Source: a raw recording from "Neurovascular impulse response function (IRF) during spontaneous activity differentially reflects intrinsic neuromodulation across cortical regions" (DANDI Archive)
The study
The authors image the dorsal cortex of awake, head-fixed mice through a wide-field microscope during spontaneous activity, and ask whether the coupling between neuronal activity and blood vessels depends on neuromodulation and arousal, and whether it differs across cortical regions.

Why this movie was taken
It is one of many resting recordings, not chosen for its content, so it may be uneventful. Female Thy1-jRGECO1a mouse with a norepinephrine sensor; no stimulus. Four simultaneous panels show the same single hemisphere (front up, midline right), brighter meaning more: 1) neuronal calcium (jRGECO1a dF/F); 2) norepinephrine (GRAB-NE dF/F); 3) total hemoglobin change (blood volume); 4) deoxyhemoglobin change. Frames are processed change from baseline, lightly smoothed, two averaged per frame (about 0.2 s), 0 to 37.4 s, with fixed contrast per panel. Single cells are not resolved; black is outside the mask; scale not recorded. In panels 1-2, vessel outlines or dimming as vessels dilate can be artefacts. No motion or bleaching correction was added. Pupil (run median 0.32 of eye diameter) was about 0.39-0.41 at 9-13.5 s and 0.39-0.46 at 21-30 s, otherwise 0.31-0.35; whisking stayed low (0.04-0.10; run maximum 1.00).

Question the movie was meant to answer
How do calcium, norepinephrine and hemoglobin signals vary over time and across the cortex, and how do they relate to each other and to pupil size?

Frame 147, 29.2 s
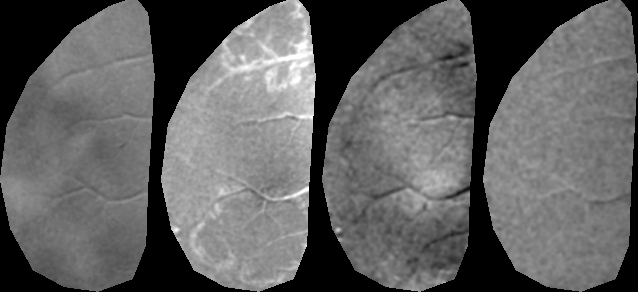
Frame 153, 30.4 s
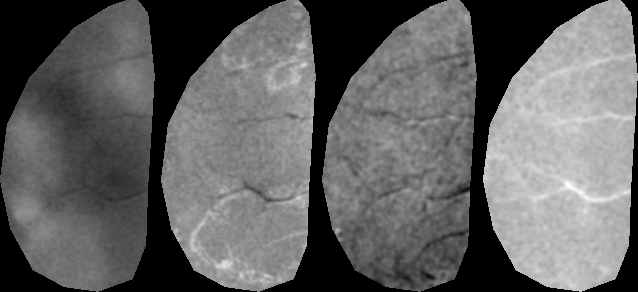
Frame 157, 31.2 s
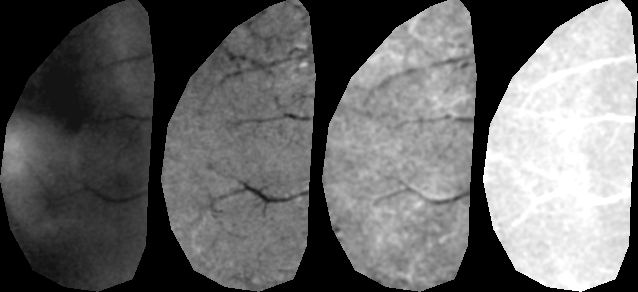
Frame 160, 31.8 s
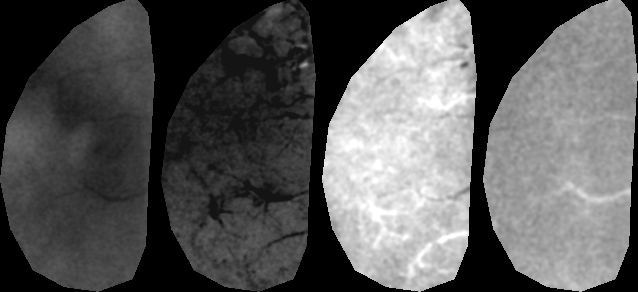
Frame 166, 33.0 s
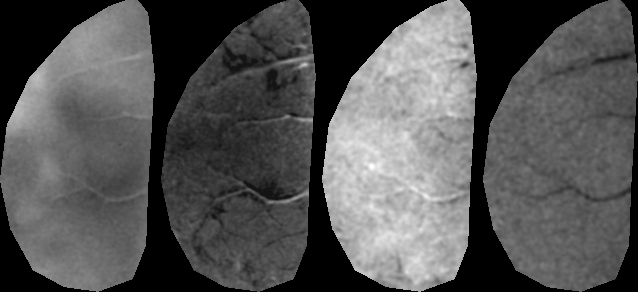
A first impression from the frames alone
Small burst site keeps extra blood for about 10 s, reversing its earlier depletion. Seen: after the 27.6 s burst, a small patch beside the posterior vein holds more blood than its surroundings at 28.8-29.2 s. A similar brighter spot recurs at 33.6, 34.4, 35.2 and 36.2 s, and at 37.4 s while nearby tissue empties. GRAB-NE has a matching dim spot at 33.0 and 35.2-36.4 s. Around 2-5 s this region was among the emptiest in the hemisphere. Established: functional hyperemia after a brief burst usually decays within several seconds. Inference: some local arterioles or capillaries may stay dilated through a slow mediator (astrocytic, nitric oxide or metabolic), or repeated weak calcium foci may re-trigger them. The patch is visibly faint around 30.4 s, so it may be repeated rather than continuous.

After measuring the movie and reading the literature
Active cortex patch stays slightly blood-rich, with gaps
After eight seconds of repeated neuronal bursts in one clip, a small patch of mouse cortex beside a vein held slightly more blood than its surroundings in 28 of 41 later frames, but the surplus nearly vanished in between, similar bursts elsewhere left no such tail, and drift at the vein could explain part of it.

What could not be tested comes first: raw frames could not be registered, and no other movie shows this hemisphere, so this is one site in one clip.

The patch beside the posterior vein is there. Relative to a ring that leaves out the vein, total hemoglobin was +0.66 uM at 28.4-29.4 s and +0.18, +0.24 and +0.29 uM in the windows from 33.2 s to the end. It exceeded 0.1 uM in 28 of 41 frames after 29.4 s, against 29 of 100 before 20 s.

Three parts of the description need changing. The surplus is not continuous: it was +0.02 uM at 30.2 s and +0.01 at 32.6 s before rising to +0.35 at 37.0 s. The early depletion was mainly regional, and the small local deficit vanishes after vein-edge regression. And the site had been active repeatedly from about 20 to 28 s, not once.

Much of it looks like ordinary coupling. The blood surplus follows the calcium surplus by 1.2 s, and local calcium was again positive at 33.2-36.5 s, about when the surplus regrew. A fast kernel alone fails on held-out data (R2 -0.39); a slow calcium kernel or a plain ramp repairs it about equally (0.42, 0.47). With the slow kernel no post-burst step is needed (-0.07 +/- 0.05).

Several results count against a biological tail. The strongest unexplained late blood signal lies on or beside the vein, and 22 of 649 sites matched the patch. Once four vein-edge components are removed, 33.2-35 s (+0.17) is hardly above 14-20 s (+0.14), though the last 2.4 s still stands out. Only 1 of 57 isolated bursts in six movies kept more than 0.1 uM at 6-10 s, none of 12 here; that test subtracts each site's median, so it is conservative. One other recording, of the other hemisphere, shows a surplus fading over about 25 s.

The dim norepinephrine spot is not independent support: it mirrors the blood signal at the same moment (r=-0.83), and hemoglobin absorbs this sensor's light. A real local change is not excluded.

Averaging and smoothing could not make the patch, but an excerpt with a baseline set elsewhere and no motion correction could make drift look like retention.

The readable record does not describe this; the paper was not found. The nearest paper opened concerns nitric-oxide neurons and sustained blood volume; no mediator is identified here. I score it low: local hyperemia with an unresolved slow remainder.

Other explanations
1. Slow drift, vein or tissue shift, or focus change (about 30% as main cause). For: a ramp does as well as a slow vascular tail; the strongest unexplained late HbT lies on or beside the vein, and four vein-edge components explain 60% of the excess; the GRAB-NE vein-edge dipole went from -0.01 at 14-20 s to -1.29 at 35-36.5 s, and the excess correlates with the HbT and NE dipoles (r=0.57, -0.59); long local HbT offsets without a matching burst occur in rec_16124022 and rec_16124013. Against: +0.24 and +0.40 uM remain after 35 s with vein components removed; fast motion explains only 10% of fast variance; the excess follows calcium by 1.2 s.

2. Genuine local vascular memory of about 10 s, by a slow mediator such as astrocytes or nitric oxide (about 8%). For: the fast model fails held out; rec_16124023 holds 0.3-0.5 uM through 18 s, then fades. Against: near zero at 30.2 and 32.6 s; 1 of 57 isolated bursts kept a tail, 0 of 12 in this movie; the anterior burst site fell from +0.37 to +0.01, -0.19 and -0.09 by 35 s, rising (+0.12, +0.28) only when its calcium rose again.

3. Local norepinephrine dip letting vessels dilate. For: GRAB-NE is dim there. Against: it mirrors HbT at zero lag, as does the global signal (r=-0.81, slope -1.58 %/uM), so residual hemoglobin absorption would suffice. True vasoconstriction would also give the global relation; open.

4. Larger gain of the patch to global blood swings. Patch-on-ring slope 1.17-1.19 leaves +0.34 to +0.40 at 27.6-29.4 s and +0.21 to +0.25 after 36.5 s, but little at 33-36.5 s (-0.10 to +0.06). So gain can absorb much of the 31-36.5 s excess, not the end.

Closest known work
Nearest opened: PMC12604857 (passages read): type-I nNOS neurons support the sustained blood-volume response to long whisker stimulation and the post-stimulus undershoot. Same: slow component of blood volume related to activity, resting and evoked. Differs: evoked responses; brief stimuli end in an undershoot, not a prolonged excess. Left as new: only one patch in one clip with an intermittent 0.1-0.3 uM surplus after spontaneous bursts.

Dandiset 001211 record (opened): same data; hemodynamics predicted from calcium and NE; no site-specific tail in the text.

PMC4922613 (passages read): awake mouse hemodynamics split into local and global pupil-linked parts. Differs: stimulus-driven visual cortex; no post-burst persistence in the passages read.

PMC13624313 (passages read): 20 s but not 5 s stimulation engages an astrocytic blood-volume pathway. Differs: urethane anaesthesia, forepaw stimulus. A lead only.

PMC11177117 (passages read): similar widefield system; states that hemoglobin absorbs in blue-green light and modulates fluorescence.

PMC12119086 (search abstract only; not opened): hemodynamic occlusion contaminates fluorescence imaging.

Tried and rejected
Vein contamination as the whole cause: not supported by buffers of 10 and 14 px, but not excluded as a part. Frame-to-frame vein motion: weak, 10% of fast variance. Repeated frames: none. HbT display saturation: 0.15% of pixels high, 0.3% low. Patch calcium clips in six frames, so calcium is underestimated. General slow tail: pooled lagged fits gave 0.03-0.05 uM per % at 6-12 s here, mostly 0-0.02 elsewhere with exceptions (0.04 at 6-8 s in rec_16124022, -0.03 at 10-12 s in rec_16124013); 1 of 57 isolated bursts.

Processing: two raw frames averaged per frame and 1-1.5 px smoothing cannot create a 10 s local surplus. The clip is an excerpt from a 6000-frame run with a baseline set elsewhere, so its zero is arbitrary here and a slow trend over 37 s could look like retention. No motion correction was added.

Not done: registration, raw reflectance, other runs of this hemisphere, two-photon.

++++++

## EXERCISE GOAL
In the records above, find the line containing "Question the movie was meant to answer" and the line containing "Frame 166, 33.0 s", then give both of them again word for word along with every line between. Omit any pictures.

## ANSWER TO THIS PROBLEM
Question the movie was meant to answer
How do calcium, norepinephrine and hemoglobin signals vary over time and across the cortex, and how do they relate to each other and to pupil size?

Frame 147, 29.2 s
Frame 153, 30.4 s
Frame 157, 31.2 s
Frame 160, 31.8 s
Frame 166, 33.0 s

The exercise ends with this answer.